Saves the annotation information in a single PNG file the Downloads folder. In the saved PNG file, the annotatedObject layer for each label is saved in its one of the RGB channels in the PNG file. If there are more than 3 labels, more channels are needed. In this case, another empty RGBA image is tiled alongside the original one in the same annotation PNG file until all label layers are saved.

importTiles(data, id, pngData, options)

reads the annotation files saved under the annotationURL directory and creates the corresponding visualization, annotatedObjects, and objectVisualization Layers for each label in the annotator label list (this.labels).

Input arguments:

  • data: the list of full paths of the annotation files.
  • id: the annotation file number in the data list.
  • pngData: the meta data read from the
  • options: an optional argument defining the onerror function to be executed if the an error event is triggered.

Other Considerations

Updating your list of labels

You may update your list of labels in the input JSON file by adding or removing labels.

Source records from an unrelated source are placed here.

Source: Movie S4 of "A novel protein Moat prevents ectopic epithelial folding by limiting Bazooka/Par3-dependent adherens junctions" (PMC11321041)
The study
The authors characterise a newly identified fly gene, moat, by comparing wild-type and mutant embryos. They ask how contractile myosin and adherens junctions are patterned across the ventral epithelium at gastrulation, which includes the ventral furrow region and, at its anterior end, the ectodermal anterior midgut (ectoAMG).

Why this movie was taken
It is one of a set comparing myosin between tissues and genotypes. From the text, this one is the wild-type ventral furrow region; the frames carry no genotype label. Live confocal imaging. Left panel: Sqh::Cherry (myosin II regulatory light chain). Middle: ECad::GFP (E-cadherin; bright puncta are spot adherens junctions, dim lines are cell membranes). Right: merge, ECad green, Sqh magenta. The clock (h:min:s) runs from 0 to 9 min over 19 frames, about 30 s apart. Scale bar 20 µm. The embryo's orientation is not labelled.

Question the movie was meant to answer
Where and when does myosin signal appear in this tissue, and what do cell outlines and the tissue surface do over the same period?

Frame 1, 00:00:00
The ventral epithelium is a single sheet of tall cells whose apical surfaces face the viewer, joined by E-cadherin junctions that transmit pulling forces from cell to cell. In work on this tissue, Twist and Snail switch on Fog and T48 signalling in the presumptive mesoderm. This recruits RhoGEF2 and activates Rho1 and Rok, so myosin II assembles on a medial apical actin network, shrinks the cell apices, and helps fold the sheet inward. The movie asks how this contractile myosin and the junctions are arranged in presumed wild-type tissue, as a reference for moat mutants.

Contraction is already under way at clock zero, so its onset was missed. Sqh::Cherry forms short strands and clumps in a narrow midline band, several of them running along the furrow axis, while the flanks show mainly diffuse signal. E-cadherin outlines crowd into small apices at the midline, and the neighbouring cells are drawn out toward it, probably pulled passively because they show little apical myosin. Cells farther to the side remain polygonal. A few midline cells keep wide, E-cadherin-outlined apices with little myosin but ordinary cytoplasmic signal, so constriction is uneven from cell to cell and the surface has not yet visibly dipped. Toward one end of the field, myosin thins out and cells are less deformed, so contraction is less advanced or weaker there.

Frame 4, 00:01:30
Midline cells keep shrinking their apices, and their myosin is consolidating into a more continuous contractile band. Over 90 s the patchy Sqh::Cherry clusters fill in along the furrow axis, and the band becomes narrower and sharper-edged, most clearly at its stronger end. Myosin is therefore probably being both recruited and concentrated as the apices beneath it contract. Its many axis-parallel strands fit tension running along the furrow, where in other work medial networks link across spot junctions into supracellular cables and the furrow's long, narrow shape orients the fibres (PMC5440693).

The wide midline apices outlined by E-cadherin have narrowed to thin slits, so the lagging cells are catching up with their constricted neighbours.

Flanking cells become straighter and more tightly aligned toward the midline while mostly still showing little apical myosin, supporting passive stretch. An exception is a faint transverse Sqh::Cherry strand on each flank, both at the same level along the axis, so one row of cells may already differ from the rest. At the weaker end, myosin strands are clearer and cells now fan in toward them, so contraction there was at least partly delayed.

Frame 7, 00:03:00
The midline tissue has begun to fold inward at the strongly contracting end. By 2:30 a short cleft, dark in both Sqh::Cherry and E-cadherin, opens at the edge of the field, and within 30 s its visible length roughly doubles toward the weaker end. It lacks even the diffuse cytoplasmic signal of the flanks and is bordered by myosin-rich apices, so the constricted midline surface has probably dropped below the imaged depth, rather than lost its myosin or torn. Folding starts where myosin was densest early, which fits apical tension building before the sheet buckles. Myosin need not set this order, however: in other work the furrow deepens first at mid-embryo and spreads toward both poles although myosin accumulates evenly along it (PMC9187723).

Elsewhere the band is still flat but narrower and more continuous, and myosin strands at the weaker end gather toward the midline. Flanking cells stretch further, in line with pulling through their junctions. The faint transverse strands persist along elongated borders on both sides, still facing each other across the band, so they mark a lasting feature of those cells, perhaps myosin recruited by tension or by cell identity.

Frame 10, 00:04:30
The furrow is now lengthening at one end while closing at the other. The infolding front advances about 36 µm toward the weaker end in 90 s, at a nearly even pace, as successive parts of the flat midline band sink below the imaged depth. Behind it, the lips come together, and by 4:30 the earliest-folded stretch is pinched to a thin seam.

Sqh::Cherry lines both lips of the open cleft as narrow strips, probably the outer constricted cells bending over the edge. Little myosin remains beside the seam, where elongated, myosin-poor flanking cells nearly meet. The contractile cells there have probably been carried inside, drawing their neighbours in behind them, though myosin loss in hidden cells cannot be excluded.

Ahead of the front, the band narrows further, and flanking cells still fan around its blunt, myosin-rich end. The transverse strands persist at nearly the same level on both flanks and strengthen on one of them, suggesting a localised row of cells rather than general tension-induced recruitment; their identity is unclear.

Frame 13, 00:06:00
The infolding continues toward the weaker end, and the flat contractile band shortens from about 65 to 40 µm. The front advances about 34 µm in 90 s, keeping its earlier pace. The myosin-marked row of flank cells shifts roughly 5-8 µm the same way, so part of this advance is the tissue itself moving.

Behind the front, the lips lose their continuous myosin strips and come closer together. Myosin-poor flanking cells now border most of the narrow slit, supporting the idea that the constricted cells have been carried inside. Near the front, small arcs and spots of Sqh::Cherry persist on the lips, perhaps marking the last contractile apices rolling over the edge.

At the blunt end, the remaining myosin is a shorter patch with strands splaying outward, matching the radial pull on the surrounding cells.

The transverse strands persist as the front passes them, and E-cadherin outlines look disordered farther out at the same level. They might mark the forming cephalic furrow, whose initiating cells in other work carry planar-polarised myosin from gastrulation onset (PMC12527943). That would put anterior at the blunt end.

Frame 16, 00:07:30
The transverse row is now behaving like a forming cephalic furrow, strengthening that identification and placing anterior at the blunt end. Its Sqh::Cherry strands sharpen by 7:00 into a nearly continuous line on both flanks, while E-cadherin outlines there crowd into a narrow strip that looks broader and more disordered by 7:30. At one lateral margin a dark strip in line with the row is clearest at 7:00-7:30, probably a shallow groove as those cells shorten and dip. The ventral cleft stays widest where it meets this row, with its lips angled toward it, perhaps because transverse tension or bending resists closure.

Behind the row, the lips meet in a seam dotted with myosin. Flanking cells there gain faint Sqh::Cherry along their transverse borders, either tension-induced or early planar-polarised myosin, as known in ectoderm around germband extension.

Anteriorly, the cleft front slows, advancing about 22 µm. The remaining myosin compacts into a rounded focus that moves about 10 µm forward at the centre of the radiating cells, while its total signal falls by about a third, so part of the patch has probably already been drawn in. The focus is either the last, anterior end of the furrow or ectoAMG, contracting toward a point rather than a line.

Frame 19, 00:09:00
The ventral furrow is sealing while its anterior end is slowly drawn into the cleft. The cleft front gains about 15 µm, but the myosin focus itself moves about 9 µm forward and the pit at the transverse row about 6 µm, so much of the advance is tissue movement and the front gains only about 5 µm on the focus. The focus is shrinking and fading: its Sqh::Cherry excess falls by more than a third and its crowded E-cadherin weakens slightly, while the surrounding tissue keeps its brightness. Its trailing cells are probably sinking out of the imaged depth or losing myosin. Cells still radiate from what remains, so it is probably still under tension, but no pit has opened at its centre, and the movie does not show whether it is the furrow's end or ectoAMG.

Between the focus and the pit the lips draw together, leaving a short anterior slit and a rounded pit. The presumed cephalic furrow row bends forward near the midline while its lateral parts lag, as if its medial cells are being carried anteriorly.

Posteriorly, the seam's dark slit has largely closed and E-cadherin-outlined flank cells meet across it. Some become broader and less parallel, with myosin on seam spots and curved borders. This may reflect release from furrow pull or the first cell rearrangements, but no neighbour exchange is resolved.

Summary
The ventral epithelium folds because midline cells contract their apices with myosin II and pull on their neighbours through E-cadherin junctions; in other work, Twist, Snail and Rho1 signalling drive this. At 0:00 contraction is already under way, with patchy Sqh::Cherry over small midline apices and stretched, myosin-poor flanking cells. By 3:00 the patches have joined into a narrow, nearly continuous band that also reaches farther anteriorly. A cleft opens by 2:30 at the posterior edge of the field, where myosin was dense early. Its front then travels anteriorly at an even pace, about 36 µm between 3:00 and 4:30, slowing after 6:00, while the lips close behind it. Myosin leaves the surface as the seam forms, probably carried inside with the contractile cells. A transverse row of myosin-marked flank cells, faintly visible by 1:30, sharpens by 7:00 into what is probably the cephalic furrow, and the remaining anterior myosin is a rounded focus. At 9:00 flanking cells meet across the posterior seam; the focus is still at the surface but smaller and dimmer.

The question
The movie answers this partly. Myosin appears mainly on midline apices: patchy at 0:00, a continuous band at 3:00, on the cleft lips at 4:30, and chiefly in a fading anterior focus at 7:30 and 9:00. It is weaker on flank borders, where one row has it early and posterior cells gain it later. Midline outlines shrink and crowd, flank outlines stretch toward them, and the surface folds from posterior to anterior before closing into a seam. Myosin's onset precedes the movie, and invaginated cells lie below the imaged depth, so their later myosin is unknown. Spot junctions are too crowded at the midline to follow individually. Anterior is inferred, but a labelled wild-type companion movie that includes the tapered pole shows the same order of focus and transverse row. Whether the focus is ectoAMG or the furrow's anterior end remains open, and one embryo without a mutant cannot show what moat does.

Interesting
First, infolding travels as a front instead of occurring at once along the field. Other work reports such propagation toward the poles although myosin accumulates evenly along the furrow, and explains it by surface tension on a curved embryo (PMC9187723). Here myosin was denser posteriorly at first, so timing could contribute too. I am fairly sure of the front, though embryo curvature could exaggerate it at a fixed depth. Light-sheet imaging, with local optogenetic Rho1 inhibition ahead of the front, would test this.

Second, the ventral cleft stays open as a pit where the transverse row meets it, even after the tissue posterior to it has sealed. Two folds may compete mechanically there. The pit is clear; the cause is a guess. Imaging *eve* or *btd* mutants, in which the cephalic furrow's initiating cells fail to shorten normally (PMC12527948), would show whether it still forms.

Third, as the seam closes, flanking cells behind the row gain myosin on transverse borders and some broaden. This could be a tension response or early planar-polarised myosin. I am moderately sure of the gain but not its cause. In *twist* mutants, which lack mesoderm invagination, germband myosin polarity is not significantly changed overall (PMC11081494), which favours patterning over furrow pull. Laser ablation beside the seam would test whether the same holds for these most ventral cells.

However, the background label must remain as the first label item.

References

[1] Pongsate Tangseng, Zhipeng Wu, Kota Yamaguchi. Looking at Outfits to Parse Clothing. http://arxiv.org/abs/1703.01386v1 arXiv:1703.01386 [cs.CV], March 2017. Retrieved: June, 2017.

[2] Radhakrishna Achanta, Appu Shaji, Kevin Smith, Aurelien Lucchi, Pascal Fua, and Sabine Süsstrunk, SLIC Superpixels Compared to State-of-the-art Superpixel Methods, IEEE Transactions on Pattern Analysis and Machine Intelligence, vol. 34, num. 11, p. 2274 - 2282, May 2012.